В орнаментальных полосах или заглавных буквах классические мотивы — яйцевидно-остролистые узоры,
пальметты, виноградная лоза и аканф — стали снова утверждаться в противовес абстрактным переплетениям
и схематизированным животным орнаментам островного или «меровингского» искусства; в изображениях
фигур и предметов художники в первую очередь восприняли то положительное отношение к природе, которое было характерно для классического искусства. Более прогрессивные мастера пытались воспринимать человеческое тело как организм, подвластный законам анатомии и физиологии; пространство — как трехмерную среду (один каролингский миниатюрист предвосхитил искусство XII и XIII столетий, заимствовав из раннехристианского образца настоящий интерьер с потолком, сокращающимся по всем правилам;) и, наконец, свет как то, что определяет собою видимую поверхность твердых тел. Словом, они добивались своего рода правдоподобия, которое давно уже отсутствовало в западноевропейском искусстве. Англосаксонские школы были на высоте не тогда, когда они пытались равняться на запоздалый натурализм позднесредиземноморского искусства, но когда сводили фигуры и их окружение к великолепному строгому узору плоскостей и линий; лишь в виде исключения две эти противоположности совпадали — в таких островных рукописях, как Евангелие конца VIII века из Ватиканской библиотеки и, главное, знаменитый Codex aureus в Стокгольме. Но когда материковый миниатюрист, способный соревноваться с лучшими произведениями ювелирного искусства в таких чудесах абстрактного рисунка и пламенеющего цвета, как заглавный лист рукописи св. Августина середины VIII века из Национальной библиотеки в Париже, вступал в область повествовательной изобразительности, результаты были неудовлетворительными, если не сказать смехотворными, как например, фигуры евангелистов в Евангелии Гундохина 754 года. Если сравнить с ними евангелистов в венском «Schatzkammer Evangeliar», главном произведении так называемой «дворцовой школы» Карла Великого, то они производят такое сильное псевдоантичное впечатление, что их даже приписывали византийским мастерам, настолько мощна пластика их тел под белыми одеждами, настолько изящно они выделяются на фоне пейзажа, который был назван «импрессионистическим». Мифологические фигуры, олицетворяющие планеты и созвездия в таких «Aratea», как «Codex Vossianus Latinus 79» из Лейденской университетской библиотеки, могли бы сойти с помпейской фрески.
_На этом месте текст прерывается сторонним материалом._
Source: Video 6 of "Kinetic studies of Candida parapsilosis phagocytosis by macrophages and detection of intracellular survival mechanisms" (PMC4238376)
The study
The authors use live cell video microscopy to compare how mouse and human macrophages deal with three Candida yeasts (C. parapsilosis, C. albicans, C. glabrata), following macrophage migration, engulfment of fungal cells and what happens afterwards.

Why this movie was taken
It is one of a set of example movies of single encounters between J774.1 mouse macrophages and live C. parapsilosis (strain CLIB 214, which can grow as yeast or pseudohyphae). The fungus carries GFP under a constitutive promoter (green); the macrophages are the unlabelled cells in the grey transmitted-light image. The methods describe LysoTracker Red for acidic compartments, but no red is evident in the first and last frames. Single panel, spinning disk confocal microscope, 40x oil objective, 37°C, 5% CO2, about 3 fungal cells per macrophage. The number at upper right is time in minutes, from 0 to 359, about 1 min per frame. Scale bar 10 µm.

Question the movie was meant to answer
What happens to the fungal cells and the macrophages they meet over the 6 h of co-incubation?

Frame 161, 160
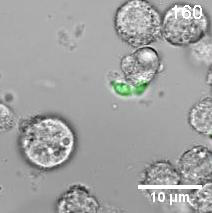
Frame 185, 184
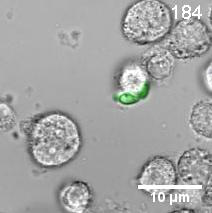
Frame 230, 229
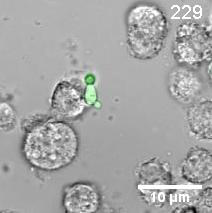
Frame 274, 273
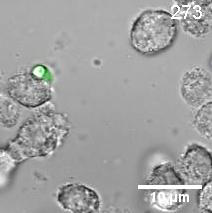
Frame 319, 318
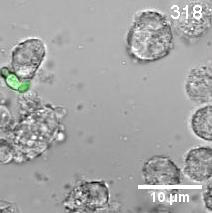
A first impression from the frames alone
Growth of the expelled chain nearly stops although its GFP persists. Frames show: the first daughter grew to about 2 µm by minutes 43-47 inside the host, close to the free yeast's pace. The terminal bud is already about 1 µm at 139 and still only about 1.2 µm at 318, with a small dim tip at 359. The first daughter also shows no clear enlargement and no bud of its own. Inference: the fungus survived but was arrested, perhaps by delayed phagosomal damage, folding injury, contact with the host, or nutrient loss. Retained cytoplasmic GFP would miss this state, so it could be scored simply as survival.

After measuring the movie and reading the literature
Expelled yeast stops budding but stays green
One yeast pair pushed out of a mouse macrophage kept its green colour but showed no lasting growth of its small new bud for over three hours; because a yeast in a sister movie had already stalled before any macrophage took it up, expulsion need not be the cause.

The test that would decide the cause, a free yeast followed late in the same dish, cannot be run: the only one drifts out by about minute 53 and only slivers of green appear later. What follows rests on one expelled chain in one movie.

A mother yeast makes a daughter inside a macrophage, and at frame 140 the pair lies at the host's edge with a bud at the mother's far end. Thereafter the bud looks about 1 um in every in-focus view to frame 332. Its measured length is 1.36 um at 140-159 and 1.55 um at 340-359. It is not perfectly flat: the median climbs to 1.65 um at 240-259 before returning to 1.35-1.55 um, the 260-279 views are tilted, and a cruder split of the outline gives unstable areas. Slow growth is therefore possible; growth like the free neighbour's is not seen. That neighbour's bud went from 1.64 x 0.95 to 2.39 x 1.88 um in about 30 minutes. The daughter grew inside the host from 3.0 to 4.7 um2 between frames 42-55 and 140-159, then no further, so the first reader's account of it as grown by minute 47 needs amending. GFP persists, with about 10% lower overlay intensity.

Is expulsion the cause? In S2 a yeast's bud does not enlarge for 60 minutes before uptake. In S4 a free yeast appears not to bud from frame 40 to 300, by eye only. With the growing S6 yeast, 2 of 3 followable free yeasts stalled. Against a general arrest, both S4 internal pairs enlarged, one then levelling off, and the S5 pseudohypha lengthened by eye, though its segmented area did not change. Stalling thus occurs without expulsion in at least one measured cell. A non-specific stall is my choice at about 50%; lasting phagosomal damage (30%), host contact and death with retained GFP remain open, and none was tested.

The source counts exocytosis as a survival mechanism and shows this movie in Fig 9E to 202 min; the supplement notes budding, not its halt. The nearest opened paper reports normal hyphal growth of C. albicans after expulsion from the same macrophage line; non-division inside macrophages is known for C. glabrata. What is left as new is one measured case, a modest caution against reading 'green and outside' as 'thriving'.

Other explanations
(1) Lasting damage or fungistasis from the macrophage, 30%. FOR: this cell made a daughter and started a bud inside, then stalled; its free neighbour grew; macrophages restrain division of another yeast (PMC5964189). AGAINST: the S2 yeast stalled before uptake, and S4 and S5 fungi grew inside hosts. The time of the stall is unknown, since the bud is first clearly seen at about 1 um at frame 140. No stress or viability marker. (2) Continuing host contact, 10%: the pair stays beside or on the macrophage to frame 360 and partly overlaps it at about 175-190 and 262-304; full release is not proved. No detached chain to compare. (3) Death with retained GFP, 7%: outline and green persist 220 min, which does not prove life. (4) Measurement or optical-axis growth, 3%: many orientations show a bud of about 1 um, but the bins are small, the median length rises 1.36 to 1.65 um before falling back, and the watershed gives unstable areas. A splice is unlikely; the clock runs continuously in the frames viewed.

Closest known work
Nearest opened: PMC3430864, C. albicans expelled from J774.1 macrophages; same event and host line, but the hypha went on extending at normal rates. Opened in passages: PMC5964189, C. glabrata inside peritoneal macrophages did not divide for up to 16 h unless Syk was blocked; same non-dividing state, but intracellular, another species, dye dilution. Source PMC4238376 (opened in part): this movie without the measurement. Not opened, abstracts only: PMC3658268 (S. cerevisiae daughters arrest in low metal), PMC9302974 and PMC5900056 (Cryptococcus expulsion). Left as new: one measured case of a C. parapsilosis bud not growing after release. Five searches, titles and abstracts only.

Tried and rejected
Three-part watershed of the bud: unstable, 1.4-2.7 um2 late and 0.4-2.8 um2; kept as a counter-result, not as the main measure. Fall in chain area as true shrinkage: rejected, intensity falls and focus varies. First long script returned nothing. S4 free yeast: mask gave 1.8-3.1 um2 fragments, unusable. S5: mask gave flat area although lengthening is visible; so area alone failed as a growth control there. S2 inside the host: bud areas 1.7-6.3 um2, unstable; pair area fell 26.4 to 21.8 um2, so only its free phase is relied on. S7 free yeasts: none can be followed as one cell. S8: viewed at six times, not measured. Late free yeast in S6: slivers at the edge only.

А воздушные ландшафты в Утрехтской псалтири 820-830 годов, уходящие в глубину волнистыми рядами холмов
с домиками auantica, с легкими, пронизанными светом деревьями, оживленные буколическими или
свирепыми зверями и другими классическими персонификациями, напоминают стенную живопись и лепные
Рельефы в римских виллах и дворцах. Эти мифологические фигуры и классические персонификации, с нашей точки зрения, являются, быть может, самой важной чертой Каролингского renovatio. Персонификации местностей, природных явлений, человеческих страстей и абстрактных понятий, а также столь привычные классические образы, как виктории, путти, тритоны и нереиды, продолжали играть свою роль в раннехристианском искусстве вплоть до начала VII столетия. Правда, к тому времени они уже сошли со сцены, и каролингские художники не только возобновили прерванную традицию, но и совершали новые экскурсы в область греко-римской иконографии. Помимо иллюстраций к «Психомахии» Пруденция (где борьба между Добродетелями и Пороками изображается по образцу римских батальных сцен, а Сладострастие появляется в облике Венеры, сопровождаемой Шутом и Купидоном), авторы миниатюр воспроизводили многочисленные картины вполне светского характера: миниатюры в научных трактатах по ботанике, зоологии, медицине или по эмблемам римских государственных учреждений, миниатюры к комедиям Теренция и к басням Эзопа, к календарям и энциклопедиям, а главное, к только что упоминавшимся астрономическим рукописям, которые более, чем какой-либо другой источник, передавали потомкам подлинный облик языческих богов и героев, имена которых были даны небесным светилам. Резчики по слоновой кости, создатели гемм и ювелиры ассимилировали различные классические образцы, с одной стороны, поставляя дополнительный материал для миниатюристов, а с другой — свободно используя их рисунки.Так каролингское искусство приобрело богатый и подлинный словарь того, на что я отныне буду ссылаться как на классические «образы»: фигуры или группы фигур классические не только по форме, что относится к бесчисленным мотивам, переданным античностью раннехристианскому искусству и как бы запасенным для Каролингского возрождения, но и по смыслу. Для Каролингского renovatio характерно то, что этим классическим «образам», включая «dramatis personae» пасторалей и божеств языческого пантеона, была предоставлена свобода вырваться из первоначального контекста, не утрачивая первоначальной природы. По крайней мере в одном случае (а таковых могло быть множество) каролингский «ivoirier» украсил футляр и ручку флабеллума (литургическое опахало, чтобы отгонять мух от священника, отправляющего
богослужение) сценами из «Эклог» Вергилия, едва ли подходящих для христианского истолкования.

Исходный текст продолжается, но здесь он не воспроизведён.